:: Study material ::
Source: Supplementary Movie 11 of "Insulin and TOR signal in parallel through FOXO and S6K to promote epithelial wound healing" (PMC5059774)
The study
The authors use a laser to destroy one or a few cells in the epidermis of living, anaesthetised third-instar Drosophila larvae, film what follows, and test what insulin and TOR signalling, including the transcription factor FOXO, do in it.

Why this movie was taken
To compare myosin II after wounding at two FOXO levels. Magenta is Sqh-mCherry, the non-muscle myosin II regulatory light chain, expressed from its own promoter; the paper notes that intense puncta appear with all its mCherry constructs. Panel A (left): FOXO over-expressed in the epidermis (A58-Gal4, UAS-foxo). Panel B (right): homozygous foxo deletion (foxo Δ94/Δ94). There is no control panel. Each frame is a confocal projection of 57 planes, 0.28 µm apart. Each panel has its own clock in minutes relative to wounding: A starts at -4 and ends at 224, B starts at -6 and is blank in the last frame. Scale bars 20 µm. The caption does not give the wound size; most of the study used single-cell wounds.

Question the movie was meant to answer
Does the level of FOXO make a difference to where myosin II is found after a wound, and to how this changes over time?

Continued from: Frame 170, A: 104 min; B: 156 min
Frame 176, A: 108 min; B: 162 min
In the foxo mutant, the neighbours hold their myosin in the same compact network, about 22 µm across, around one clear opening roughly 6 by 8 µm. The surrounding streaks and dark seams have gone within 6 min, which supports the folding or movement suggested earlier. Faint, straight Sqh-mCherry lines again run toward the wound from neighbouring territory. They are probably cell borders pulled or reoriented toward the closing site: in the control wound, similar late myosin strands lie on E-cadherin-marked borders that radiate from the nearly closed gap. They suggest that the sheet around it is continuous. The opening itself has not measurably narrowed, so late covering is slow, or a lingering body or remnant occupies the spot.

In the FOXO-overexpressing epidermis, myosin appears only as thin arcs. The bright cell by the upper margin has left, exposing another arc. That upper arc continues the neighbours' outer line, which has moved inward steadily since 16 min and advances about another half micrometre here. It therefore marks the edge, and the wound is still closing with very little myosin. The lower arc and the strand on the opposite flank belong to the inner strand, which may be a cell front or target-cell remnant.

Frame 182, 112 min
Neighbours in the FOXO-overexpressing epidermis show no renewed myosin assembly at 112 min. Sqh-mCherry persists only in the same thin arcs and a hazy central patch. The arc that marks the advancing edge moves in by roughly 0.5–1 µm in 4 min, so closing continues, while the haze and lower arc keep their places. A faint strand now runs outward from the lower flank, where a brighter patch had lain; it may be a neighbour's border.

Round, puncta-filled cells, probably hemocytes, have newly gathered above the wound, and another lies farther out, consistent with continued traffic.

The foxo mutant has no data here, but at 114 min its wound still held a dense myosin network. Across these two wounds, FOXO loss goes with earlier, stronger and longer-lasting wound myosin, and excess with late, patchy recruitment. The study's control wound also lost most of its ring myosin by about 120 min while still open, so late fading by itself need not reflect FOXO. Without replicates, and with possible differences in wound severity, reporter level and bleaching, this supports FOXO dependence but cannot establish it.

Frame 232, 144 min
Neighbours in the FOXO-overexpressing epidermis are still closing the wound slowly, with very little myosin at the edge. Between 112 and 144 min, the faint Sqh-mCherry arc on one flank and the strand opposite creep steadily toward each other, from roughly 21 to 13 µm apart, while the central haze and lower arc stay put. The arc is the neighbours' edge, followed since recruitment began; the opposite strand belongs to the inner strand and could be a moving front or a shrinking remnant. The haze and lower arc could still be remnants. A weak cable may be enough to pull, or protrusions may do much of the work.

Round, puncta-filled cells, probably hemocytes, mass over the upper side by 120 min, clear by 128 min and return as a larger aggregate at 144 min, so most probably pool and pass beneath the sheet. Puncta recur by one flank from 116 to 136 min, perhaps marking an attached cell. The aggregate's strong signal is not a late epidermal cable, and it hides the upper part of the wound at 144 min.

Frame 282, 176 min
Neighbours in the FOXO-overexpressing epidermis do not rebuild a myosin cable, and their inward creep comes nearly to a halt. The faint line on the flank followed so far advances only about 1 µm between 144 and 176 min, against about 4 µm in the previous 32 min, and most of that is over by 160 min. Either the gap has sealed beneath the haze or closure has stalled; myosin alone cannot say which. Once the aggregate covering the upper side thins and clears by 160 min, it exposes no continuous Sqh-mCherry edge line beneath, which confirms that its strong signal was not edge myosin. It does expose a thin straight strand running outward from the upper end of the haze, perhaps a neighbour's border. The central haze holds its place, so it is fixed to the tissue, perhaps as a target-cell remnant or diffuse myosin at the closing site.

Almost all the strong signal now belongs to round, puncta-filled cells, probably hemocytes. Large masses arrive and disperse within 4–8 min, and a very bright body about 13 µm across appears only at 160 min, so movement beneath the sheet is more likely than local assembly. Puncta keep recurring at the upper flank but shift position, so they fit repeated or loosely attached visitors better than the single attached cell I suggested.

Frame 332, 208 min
:::
:: Study material ::
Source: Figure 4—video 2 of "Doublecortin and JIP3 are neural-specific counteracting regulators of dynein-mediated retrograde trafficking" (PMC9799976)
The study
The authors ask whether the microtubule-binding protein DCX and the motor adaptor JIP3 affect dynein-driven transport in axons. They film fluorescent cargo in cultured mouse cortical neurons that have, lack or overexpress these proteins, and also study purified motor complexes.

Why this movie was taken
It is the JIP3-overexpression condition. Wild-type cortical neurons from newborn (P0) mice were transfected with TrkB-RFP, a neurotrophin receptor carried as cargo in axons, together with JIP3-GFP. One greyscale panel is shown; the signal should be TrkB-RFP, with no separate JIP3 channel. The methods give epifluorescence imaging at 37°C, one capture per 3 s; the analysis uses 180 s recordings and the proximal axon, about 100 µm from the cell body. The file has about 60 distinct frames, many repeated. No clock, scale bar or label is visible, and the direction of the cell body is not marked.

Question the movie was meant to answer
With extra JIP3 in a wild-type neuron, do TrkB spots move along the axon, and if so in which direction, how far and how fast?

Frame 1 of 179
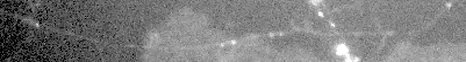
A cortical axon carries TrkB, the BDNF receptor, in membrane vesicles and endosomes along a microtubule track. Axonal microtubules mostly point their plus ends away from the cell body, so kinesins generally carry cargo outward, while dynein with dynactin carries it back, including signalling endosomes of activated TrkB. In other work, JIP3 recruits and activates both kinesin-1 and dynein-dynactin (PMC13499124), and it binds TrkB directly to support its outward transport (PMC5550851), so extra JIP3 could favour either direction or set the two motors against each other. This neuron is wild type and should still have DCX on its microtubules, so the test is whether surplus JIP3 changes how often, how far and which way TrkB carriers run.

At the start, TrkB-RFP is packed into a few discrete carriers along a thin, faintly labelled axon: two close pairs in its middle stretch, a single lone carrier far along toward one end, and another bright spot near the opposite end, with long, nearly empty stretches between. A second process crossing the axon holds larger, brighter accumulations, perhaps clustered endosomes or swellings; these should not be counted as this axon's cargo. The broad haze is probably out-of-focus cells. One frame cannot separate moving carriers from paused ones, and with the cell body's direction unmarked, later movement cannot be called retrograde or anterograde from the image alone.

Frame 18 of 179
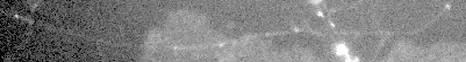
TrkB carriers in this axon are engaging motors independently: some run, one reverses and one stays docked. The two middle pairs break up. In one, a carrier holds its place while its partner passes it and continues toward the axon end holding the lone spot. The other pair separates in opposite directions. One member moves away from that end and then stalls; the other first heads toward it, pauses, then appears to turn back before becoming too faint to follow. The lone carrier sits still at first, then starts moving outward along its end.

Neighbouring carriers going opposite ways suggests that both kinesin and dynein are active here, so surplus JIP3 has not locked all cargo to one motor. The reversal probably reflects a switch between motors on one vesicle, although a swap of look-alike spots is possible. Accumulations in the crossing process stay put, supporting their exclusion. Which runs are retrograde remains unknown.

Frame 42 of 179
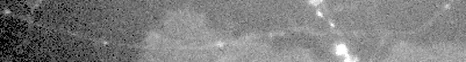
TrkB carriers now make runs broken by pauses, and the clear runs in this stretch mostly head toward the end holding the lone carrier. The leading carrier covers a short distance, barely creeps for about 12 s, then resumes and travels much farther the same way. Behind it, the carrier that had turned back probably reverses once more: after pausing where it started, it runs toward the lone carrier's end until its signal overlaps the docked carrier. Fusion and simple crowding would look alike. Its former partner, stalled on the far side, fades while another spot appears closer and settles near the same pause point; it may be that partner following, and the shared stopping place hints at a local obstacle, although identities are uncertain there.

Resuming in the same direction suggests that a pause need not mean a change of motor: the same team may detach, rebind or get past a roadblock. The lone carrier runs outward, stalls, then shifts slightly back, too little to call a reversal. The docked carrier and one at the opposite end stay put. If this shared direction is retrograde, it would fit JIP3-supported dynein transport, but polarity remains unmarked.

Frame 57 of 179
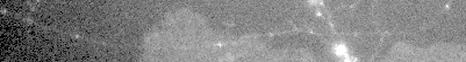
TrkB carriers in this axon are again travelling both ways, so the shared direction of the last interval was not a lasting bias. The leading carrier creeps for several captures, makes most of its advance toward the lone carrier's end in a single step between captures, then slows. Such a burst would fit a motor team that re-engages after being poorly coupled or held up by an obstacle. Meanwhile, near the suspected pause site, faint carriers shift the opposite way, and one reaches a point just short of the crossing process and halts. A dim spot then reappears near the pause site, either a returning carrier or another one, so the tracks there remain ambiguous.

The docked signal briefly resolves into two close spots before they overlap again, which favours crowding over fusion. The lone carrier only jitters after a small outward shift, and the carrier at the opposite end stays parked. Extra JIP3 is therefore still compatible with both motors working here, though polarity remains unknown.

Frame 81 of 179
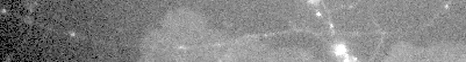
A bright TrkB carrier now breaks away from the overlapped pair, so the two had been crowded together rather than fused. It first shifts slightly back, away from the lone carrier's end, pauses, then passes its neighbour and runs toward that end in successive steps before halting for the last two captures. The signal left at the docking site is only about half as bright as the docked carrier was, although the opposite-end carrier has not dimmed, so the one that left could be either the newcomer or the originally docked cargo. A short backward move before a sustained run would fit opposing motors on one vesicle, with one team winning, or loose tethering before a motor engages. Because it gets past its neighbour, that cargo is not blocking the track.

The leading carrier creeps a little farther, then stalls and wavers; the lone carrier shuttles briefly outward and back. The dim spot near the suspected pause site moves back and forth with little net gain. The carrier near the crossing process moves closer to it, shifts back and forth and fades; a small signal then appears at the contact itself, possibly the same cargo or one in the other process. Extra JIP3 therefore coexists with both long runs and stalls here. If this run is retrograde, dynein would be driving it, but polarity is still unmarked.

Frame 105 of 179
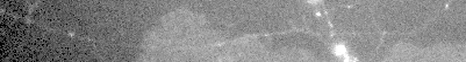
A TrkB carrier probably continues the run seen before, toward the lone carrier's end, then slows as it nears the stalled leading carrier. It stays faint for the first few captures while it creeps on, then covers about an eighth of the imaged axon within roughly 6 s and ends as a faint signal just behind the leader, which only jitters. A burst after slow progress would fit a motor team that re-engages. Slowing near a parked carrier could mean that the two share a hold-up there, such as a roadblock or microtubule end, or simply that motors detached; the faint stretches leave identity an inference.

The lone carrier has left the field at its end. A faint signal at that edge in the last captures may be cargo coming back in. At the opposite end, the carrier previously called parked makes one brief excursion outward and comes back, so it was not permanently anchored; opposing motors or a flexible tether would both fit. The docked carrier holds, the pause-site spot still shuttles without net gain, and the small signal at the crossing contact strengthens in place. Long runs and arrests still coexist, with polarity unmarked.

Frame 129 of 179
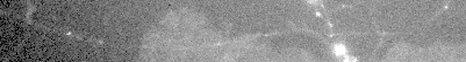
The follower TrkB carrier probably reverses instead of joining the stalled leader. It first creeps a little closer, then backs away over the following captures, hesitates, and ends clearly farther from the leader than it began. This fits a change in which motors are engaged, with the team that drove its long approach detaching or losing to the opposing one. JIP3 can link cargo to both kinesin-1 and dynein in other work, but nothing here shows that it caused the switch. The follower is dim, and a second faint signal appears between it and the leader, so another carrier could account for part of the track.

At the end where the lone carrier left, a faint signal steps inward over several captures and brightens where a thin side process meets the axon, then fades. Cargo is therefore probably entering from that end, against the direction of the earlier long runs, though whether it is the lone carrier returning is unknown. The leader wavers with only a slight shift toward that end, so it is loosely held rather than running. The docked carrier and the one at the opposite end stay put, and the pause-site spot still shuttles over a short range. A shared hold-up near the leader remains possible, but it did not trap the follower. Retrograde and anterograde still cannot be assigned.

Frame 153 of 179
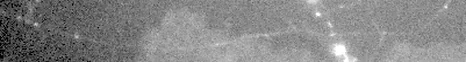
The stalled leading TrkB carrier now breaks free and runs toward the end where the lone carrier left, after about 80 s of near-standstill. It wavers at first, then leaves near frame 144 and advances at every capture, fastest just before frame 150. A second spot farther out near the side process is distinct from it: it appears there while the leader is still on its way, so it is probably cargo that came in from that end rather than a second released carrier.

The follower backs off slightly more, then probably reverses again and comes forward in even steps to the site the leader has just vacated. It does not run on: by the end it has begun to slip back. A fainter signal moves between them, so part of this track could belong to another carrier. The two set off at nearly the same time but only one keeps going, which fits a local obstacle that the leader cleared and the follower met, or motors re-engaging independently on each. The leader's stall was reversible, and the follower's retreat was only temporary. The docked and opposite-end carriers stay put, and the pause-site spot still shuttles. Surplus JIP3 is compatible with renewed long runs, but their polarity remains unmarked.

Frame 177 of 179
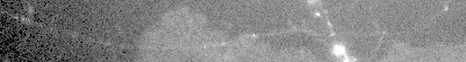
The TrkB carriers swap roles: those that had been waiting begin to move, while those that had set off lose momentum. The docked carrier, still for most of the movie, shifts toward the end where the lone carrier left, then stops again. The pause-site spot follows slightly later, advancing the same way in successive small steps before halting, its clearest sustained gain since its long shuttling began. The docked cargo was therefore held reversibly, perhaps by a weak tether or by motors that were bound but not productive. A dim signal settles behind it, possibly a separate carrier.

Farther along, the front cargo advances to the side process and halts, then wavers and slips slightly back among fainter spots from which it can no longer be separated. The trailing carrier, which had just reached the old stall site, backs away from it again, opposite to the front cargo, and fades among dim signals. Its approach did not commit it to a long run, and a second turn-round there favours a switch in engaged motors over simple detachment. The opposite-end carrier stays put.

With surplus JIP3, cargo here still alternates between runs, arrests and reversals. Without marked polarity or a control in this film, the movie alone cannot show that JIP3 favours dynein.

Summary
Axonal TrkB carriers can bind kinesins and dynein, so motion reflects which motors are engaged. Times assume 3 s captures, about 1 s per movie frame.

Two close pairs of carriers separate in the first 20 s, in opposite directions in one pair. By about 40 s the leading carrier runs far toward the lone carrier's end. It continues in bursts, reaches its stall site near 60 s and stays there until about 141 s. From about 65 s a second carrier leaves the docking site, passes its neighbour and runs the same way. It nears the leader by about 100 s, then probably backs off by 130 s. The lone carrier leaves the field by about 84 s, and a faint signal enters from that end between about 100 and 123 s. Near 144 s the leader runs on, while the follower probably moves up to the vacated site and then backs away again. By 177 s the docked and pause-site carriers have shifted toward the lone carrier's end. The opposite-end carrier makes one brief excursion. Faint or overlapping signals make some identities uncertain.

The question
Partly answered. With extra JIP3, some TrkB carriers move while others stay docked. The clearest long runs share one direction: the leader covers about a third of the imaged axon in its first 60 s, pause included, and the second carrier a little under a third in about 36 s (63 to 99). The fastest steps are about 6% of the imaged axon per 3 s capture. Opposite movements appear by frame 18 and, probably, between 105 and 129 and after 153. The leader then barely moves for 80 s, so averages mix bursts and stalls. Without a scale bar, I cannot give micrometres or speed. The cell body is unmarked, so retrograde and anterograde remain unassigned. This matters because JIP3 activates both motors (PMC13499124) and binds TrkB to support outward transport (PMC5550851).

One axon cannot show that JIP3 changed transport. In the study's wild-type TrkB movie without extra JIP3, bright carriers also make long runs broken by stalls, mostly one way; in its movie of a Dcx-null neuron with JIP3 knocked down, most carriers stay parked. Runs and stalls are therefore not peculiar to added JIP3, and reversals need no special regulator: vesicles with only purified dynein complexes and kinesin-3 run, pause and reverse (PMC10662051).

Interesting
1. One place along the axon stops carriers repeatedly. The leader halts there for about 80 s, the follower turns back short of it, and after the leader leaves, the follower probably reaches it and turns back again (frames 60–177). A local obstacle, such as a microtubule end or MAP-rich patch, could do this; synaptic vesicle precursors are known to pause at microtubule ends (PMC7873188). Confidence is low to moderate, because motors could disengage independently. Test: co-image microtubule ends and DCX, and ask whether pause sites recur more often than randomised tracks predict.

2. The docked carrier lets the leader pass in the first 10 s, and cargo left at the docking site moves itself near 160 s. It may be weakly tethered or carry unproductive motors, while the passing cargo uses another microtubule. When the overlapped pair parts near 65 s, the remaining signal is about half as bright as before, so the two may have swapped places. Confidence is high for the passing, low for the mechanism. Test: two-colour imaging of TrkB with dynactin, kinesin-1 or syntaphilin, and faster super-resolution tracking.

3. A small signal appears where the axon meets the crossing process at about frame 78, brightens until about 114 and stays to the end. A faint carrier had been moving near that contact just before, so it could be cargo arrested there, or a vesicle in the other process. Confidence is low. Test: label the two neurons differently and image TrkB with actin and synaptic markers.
:::
:: Study material ::
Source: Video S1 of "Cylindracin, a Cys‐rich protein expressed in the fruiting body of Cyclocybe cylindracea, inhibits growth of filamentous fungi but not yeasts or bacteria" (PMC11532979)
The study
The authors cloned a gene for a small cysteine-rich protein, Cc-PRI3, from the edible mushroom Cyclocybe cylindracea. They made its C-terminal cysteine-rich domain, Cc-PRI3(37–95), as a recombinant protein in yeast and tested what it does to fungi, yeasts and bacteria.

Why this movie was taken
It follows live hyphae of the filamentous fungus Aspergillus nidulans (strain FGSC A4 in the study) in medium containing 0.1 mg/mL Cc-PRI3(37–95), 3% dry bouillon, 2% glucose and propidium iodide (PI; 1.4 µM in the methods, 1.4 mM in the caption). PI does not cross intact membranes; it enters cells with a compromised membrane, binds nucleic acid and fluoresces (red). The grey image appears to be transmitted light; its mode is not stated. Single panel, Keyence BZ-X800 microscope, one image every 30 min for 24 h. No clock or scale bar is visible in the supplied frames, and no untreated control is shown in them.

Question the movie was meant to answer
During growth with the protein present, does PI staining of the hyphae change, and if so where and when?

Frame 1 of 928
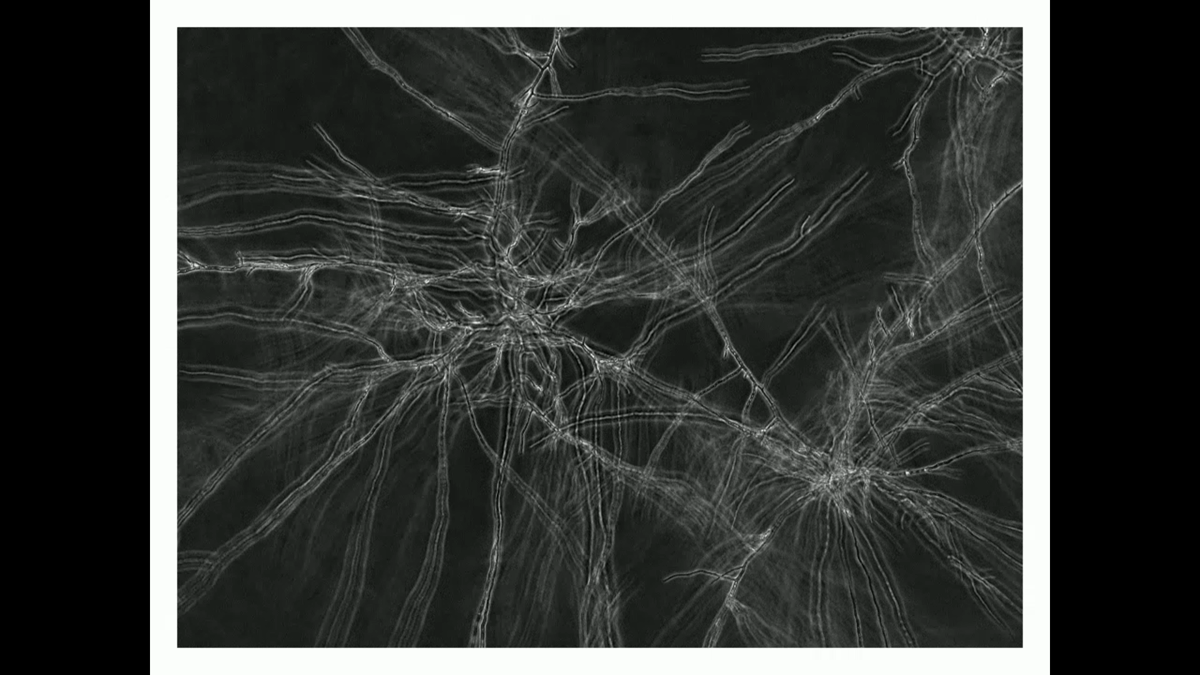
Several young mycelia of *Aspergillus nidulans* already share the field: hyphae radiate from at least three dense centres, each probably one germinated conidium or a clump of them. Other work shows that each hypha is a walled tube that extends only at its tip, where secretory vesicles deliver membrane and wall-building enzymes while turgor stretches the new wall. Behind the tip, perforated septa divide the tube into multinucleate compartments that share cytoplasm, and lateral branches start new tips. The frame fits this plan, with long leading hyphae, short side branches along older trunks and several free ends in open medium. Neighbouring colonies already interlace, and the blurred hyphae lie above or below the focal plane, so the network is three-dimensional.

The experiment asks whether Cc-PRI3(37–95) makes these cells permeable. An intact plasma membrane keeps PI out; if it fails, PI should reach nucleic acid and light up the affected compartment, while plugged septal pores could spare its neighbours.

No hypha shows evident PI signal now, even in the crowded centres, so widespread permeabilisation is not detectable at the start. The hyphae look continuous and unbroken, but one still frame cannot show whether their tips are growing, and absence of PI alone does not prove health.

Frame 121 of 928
:::
▶ Task details
For the string "Source", search the preceding data and copy every line that includes it.

▶ Task response
Source: Supplementary Movie 11 of "Insulin and TOR signal in parallel through FOXO and S6K to promote epithelial wound healing" (PMC5059774)
Source: Figure 4—video 2 of "Doublecortin and JIP3 are neural-specific counteracting regulators of dynein-mediated retrograde trafficking" (PMC9799976)
Source: Video S1 of "Cylindracin, a Cys‐rich protein expressed in the fruiting body of Cyclocybe cylindracea, inhibits growth of filamentous fungi but not yeasts or bacteria" (PMC11532979)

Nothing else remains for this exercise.